The Curious Case of the Human Context Window
AI is in a weird spot right now.
It’s really good, and able to do a LOT. But frankly, it’s not quite perfect. Even the really good foundational models run up against clear and hard limitations.
In some cases, it’s obvious that those models can be fine tuned further for much greater performance. On other tasks, the data simply doesn’t exist yet, and may not for some time.
So where does that leave us, as humans? We are stuck in the middle between our tasks we need to do, and intelligent machines that can only understand bite-sized chunks of context at a time.
For instance, with GPT-4, the standard available context windows are roughly 4k tokens, 8k tokens, and 32k tokens. The approximate number of words in these cases are 3k words, 12,000 words, and 24,000 words. Most people do not have access to the 32k context window.
These numbers might seem like enough for most tasks, and frankly it is. But the reality is there’s a ton of larger-scale tasks that could also be completely done by these models, if only they had a larger context window.
As a result, we’re stuck thinking of bite-size tasks of our larger task, and feeding these smaller tasks in to the model while synthesizing its responses to our bigger job.
However, in these cases, we ourselves are not doing very human work aside from evaluating the quality of the model’s responses. The reality is that we are acting as a biological higher-order context window, plugging pieces together in a larger puzzle.
I don’t think this situation will hold for long, as it’s one of the top complaint amongst AI power users. But I suspect it will change soon.
For instance, let’s take the example of migrating a codebase to an entirely new language / framework. This is something that could take many months for a standard application or company.
AI generally makes this faster. For instance, you can go through your codebase file by file, and effectively migrate the entire file, so long as it isn’t more than a few hundred lines, and the model itself is strongly familiar with both languages.
There are other instances where you can migrate or restructure an entire database. But at the moment, you can only do this for very small schemas, and it’s vital that you can explain the importance of the data. Ideally, you’ll have already set up foreign key structures so that when you dump your schema, GPT can innately understand the relations.
However, we again hit this limit where context windows are an extreme limiting factor for how much can be done at once while the human acts as an auxiliary RAM module for the models..

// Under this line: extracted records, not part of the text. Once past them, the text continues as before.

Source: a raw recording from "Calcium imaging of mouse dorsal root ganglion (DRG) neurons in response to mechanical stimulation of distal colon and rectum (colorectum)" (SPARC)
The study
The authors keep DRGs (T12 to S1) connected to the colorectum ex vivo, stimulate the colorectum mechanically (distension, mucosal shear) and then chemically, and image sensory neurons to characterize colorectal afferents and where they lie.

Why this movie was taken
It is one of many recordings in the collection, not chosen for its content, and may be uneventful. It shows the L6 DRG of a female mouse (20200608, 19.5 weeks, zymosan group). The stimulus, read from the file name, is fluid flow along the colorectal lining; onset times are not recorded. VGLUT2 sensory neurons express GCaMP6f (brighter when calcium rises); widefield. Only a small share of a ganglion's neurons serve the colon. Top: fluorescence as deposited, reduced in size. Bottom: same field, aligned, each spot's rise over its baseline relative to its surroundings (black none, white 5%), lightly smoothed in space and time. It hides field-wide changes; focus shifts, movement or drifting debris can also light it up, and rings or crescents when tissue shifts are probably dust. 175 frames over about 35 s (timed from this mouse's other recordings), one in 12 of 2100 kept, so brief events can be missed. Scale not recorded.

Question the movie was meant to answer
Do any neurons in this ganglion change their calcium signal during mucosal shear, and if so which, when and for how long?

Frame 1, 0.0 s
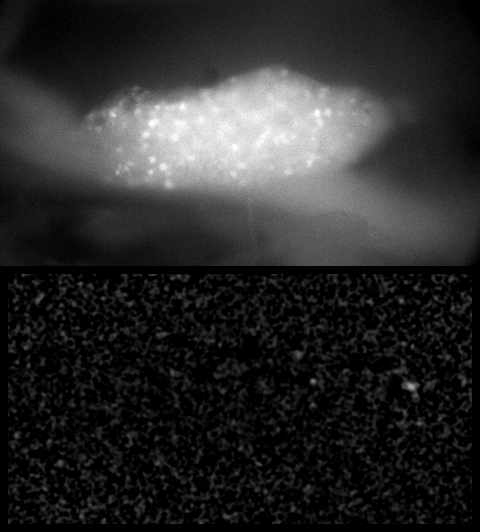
The L6 dorsal root ganglion holds the cell bodies of sensory neurons whose peripheral axons reach the body's tissues, including the colorectum, and whose central axons enter the spinal cord. Here it forms a bright swelling in continuity with paler nerve or root tissue at either side. Fluid flow should deform mechanosensitive endings in the colorectal lining. If they fire, spikes reaching a soma open voltage-gated calcium channels, and GCaMP6f in that VGLUT2 neuron brightens, then fades over roughly a second or more as calcium is cleared. Only a few colon-serving neurons would be expected to respond; zymosan, known to sensitize colorectal afferents in other work, might make them more excitable.

At the start, the ganglion looks mostly quiet. The scattered bright somata mainly reflect resting calcium, reporter level and focal depth, so brightness alone does not identify active cells, and the haze is probably light from deeper neurons. The rise map shows a few faint, soma-sized spots in the half of the ganglion toward its tapered end, one beside a cluster of bright cells; these could be neurons with slightly raised calcium. The strongest patch lies just beyond that tip, in dim tissue with no clear soma, so movement or debris is more likely there. With stimulus onset unknown, none can yet be tied to shear.

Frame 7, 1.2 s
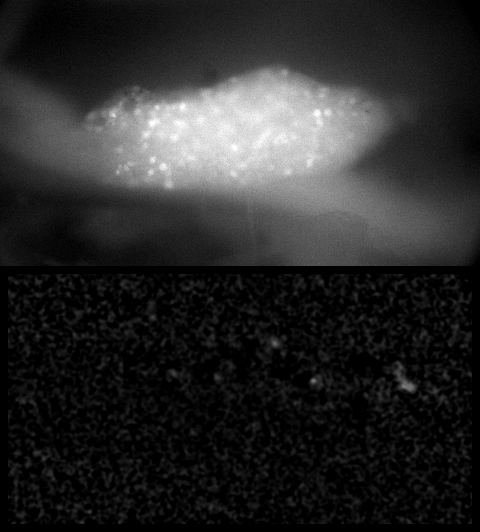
Two candidate neurons near the ganglion's convex margin change separately, which fits small, independent calcium transients better than a shared response. The spot already raised at the start holds for most of a second, then fades almost completely by 1.2 s, a decline compatible with calcium clearance and GCaMP6f unbinding. Its neighbour, closer to the crest, emerges gradually and is now the stronger. Both are visible together midway, so this is not one particle drifting between them. Rises of only a few percent could reflect a few spikes or signal diluted by out-of-focus light, though local tissue motion is not excluded.

A third spot, beside the bright cell cluster, stays raised throughout; it could be a neuron with sustained calcium, or slight movement of a bright soma. The patch beyond the tapered tip stretches into a bent strip, strengthening the case for moving tissue or debris. Most somata stay quiet, and none of these changes can yet be tied to shear.

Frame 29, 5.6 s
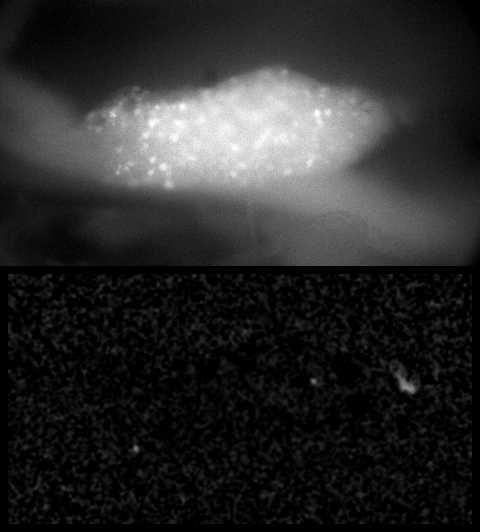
A neuron at the ganglion's lower margin, in the half away from the tapered tip, probably fires a train of spikes. A compact, soma-sized rise appears there from about 3.4 s, climbs for more than a second to a peak near 5 s and is weaker but still clear at 5.6 s. In other DRG recordings a single spike lifts GCaMP6f within about 0.2 s [PMC6513768], so this slow climb suggests repeated spikes adding up before clearance takes over. The lack of any similar change in neighbouring somata argues against a local tissue shift. It is the best candidate so far, but shear-evoked and spontaneous firing cannot be separated without the onset time.

The neuron near the crest is almost back to baseline by about 2.4 s, supporting a short transient, and the first neighbour on its tip-ward side flickers briefly at 2.2–2.4 s. The spot beside the bright cluster stays nearly constant, which suits steady raised calcium or a slightly displaced bright soma better than discrete bursts.

Beyond the tip, the strip flares at 2.0–2.6 s and again at 4.8 s, changing shape with dark flanks, so it is probably loose tissue moving, perhaps in bath flow.

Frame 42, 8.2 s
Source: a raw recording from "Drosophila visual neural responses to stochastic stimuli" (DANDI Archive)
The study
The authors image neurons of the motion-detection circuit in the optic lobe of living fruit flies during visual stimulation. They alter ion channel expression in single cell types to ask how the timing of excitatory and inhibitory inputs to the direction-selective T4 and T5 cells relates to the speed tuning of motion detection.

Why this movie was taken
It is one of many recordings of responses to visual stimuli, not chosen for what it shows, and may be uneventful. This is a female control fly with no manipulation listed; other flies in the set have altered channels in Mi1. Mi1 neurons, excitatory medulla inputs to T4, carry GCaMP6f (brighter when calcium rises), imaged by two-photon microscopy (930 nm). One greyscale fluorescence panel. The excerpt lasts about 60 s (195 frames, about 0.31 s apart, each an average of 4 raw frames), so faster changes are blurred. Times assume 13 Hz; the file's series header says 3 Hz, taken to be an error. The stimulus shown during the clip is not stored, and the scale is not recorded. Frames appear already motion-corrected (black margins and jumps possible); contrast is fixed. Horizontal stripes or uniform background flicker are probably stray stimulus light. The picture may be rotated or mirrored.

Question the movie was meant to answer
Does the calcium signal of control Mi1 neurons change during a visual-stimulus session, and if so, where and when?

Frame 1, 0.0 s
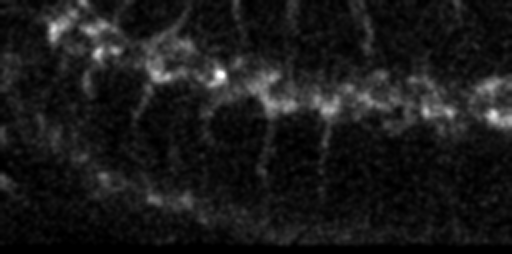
Mi1 neurons repeat about once per visual column across the medulla, so this plane cuts through a row of neighbouring cells, each sampling an adjacent point in space. From other work, each Mi1 runs a thin process through the medulla, receives input in layers M1 and M5 and sends output in M9-10. It is an ON cell: brightening hyperpolarizes L1, whose glutamate inhibits Mi1, so Mi1 depolarizes and admits calcium, although GABA-gated inhibition also shapes this ON response (PMC6845231). Its cholinergic output in M10 excites T4 dendrites (PMC5435463), and the timing of that input relative to inhibition helps set T4 speed tuning. The control recording asks how Mi1 calcium follows the visual stimulus when its channels are unaltered.

Here the Mi1 arbors form a nearly continuous synaptic layer of clumped, column-like tufts, with thin neurites leaving both faces. In another control fly of this set a compact tufted layer lies between a broad terminal band and processes running on outward, so this row is probably M5 and the fainter, curved band probably the M9-10 terminals, partly out of focus. M1 with its cell-body fibres is less likely but not excluded.

GCaMP6f is brightest in small spots within several tufts, probably varicosities, and dim in the neurites. One frame cannot separate high calcium from dense membrane or strong expression, so this is the baseline, and whether any column is responding remains open.

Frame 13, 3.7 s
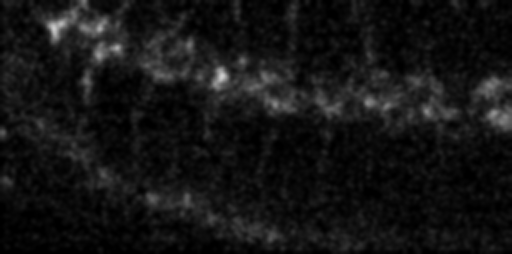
Mi1 columns at one end of the row brighten together for about a second, but nothing is shared by the whole row. The brightest varicosity dips at 0.3 s, jumps to a peak at 2.5-2.8 s, about 30% above its usual level, and is dim again by 3.4-3.7 s. A pair of varicosities and the first tufts rise with it until 3.1 s, as do the neurite below it and spots in the deeper band, while the middle and far tufts stay dim. A brief ON input shared by neighbouring columns, releasing them from L1 inhibition, could raise calcium in both layers like this. But a process above a middle tuft brightens too although that tuft does not, so focus or tilt at this end may explain it.

The fall at 3.7 s is probably mostly tissue movement. The ring-like tuft beside the brightest varicosity dims together with its neurites, and the slanting process below it gives way to a faint, straighter one, while the curved deeper band stays visible. Calcium cannot swap which stretch of neurite is in view, but a small shift in depth, from the living fly's brain moving, can. A genuine calcium decline may be mixed in, so I would not call this fall an OFF response.

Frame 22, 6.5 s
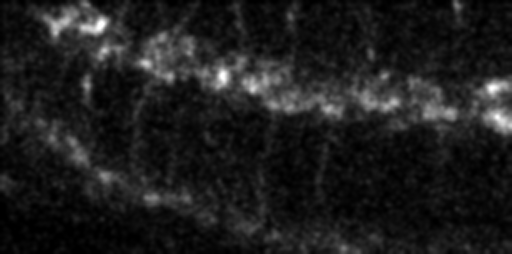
The two ends of the Mi1 row change in opposite directions, so a shifted or tilted brain explains most of this interval better than a visual response does. The slanting neurite below the ring-like tuft is back by 4.3 s, then fades and returns, which supports the earlier reading that the 3.7 s loss came from a depth shift.

The main varicosity does not recover with that neurite. It falls to about half its usual level at 4.6 s, partly recovers by 5.5 s, dips at 5.8 s and is back near its usual level only by 6.2-6.5 s, so real calcium change in one column may be mixed in. Meanwhile the far-end tuft brightens by 4.3-4.6 s and keeps rising, and the first tufts and deeper band are bright at 4.9-5.5 s, while the paired varicosities stay dim. Local input at the far end could do this, although that tuft's changed outline means the new plane contributes.

At 6.5 s most tufts brighten together while the spaces between stay dark, arguing against stray light. A shared ON input could do this, but one frame after a dimmer 6.2 s is not enough.

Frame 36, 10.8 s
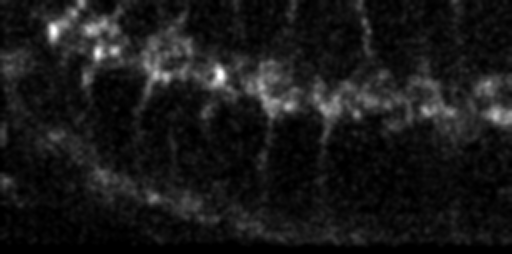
Most of the Mi1 row stays brighter from 6.5 to 10.8 s, so the rise that began at 6.5 s is sustained, not a single-frame event. Through 9.5 s the middle tufts are about 40% brighter than just before 6.5 s and the tuft next to the far end more than 50% brighter, while the paired varicosities and the deeper band hardly change. Shared ON input could hold calcium up: in other work Mi1 answers a 5 s flash with a transient that settles to a plateau within 2 s (PMC6845231). But one end of the row does not join at first, and its usual structures are out of view, so tilt toward the far half is a strong alternative.

The main varicosity gives no clear response of its own. It is dim at 7.1-8.0 s, then wavers around its usual level from 8.3 s, well below its peak near 2.5 s.

By 10.2-10.8 s, the first tufts change outline and the paired varicosities sharpen, while different stretches of neurite come into view on both faces, the deeper band fades and the far-end tuft dims. Brain movement explains these together. Yet most middle tufts keep their brightness through this change of plane, which the earlier plane alone does not explain. At 10.8 s neurites visibly join several tuft bases, consistent with Mi1 processes linking the arbor layers.

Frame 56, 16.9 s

There have been some attempts to work around this. For instance the gpt-migrate project leverages prompts with subprompts for the user to go into more and more specific levels of detail for what they want to happen during a migration. They also suggest using a GPT-4 with 32k context window (which, again, very few people have access to).
The migrate tool itself will make multiple context-window-sized calls to GPT-4 to fill out the entire migration. The issue is that even with 32k tokens, important details get lost across calls.
For instance, remembering how a library gets used, or what its correct method names are will get forgotten. Essentially, only a very large context window will be able to take everything into “consideration” and act appropriately.
There are likely methods to hack the existing windows; For instance - making them into agents and having them organize code file by file using additional API calls with entire context windows of their own (similar to us in the way we use these tools). But even this will have its limits in the highest-level context window.
Large Language Models like GPT aren’t the only place we see this happening. For instance, the workflow for creating AI videos recently involved generating an image from MidJourney, and then uploading it to RunwayML. Then that image would become animated into a 4-second clip. The human would extend this clip by taking the last frame of the 4-second clip, and then re-uploading it back into RunwayML to get 4 more seconds out of it.
This only recently became a built-in feature, but it’s the type of thing that is becoming ubiquitous: AI becoming a core aspect of an entire workflow, while humans have to engineer their way around its limitations.
This moment is a little awkward for people – we’re in a phase just after we’ve figured out that AI can be used for so many difficult cognitive tasks, but just before the phase where we have wide access to models with an ability to remember and consider everything at or beyond a human level. Essentially, with GPT-4 we have an incredible intelligence that can only work in very short sprints.
It’s also worth remembering that humans adapt incredibly quickly. We call it the “hedonic treadmill”. We get used to incredibly luxurious things very quickly, to a point it no longer amazes us or shocks us, and we start to expect more or get bored. One could almost say we were built for this exact moment of exponential technological progress.
But very soon, I’m sure many will have access to models with 128k+ token context windows, with intelligences even greater than GPT-4.
At that point, we’ll really be off to the races with task automation and the sheer pace of scientific progress.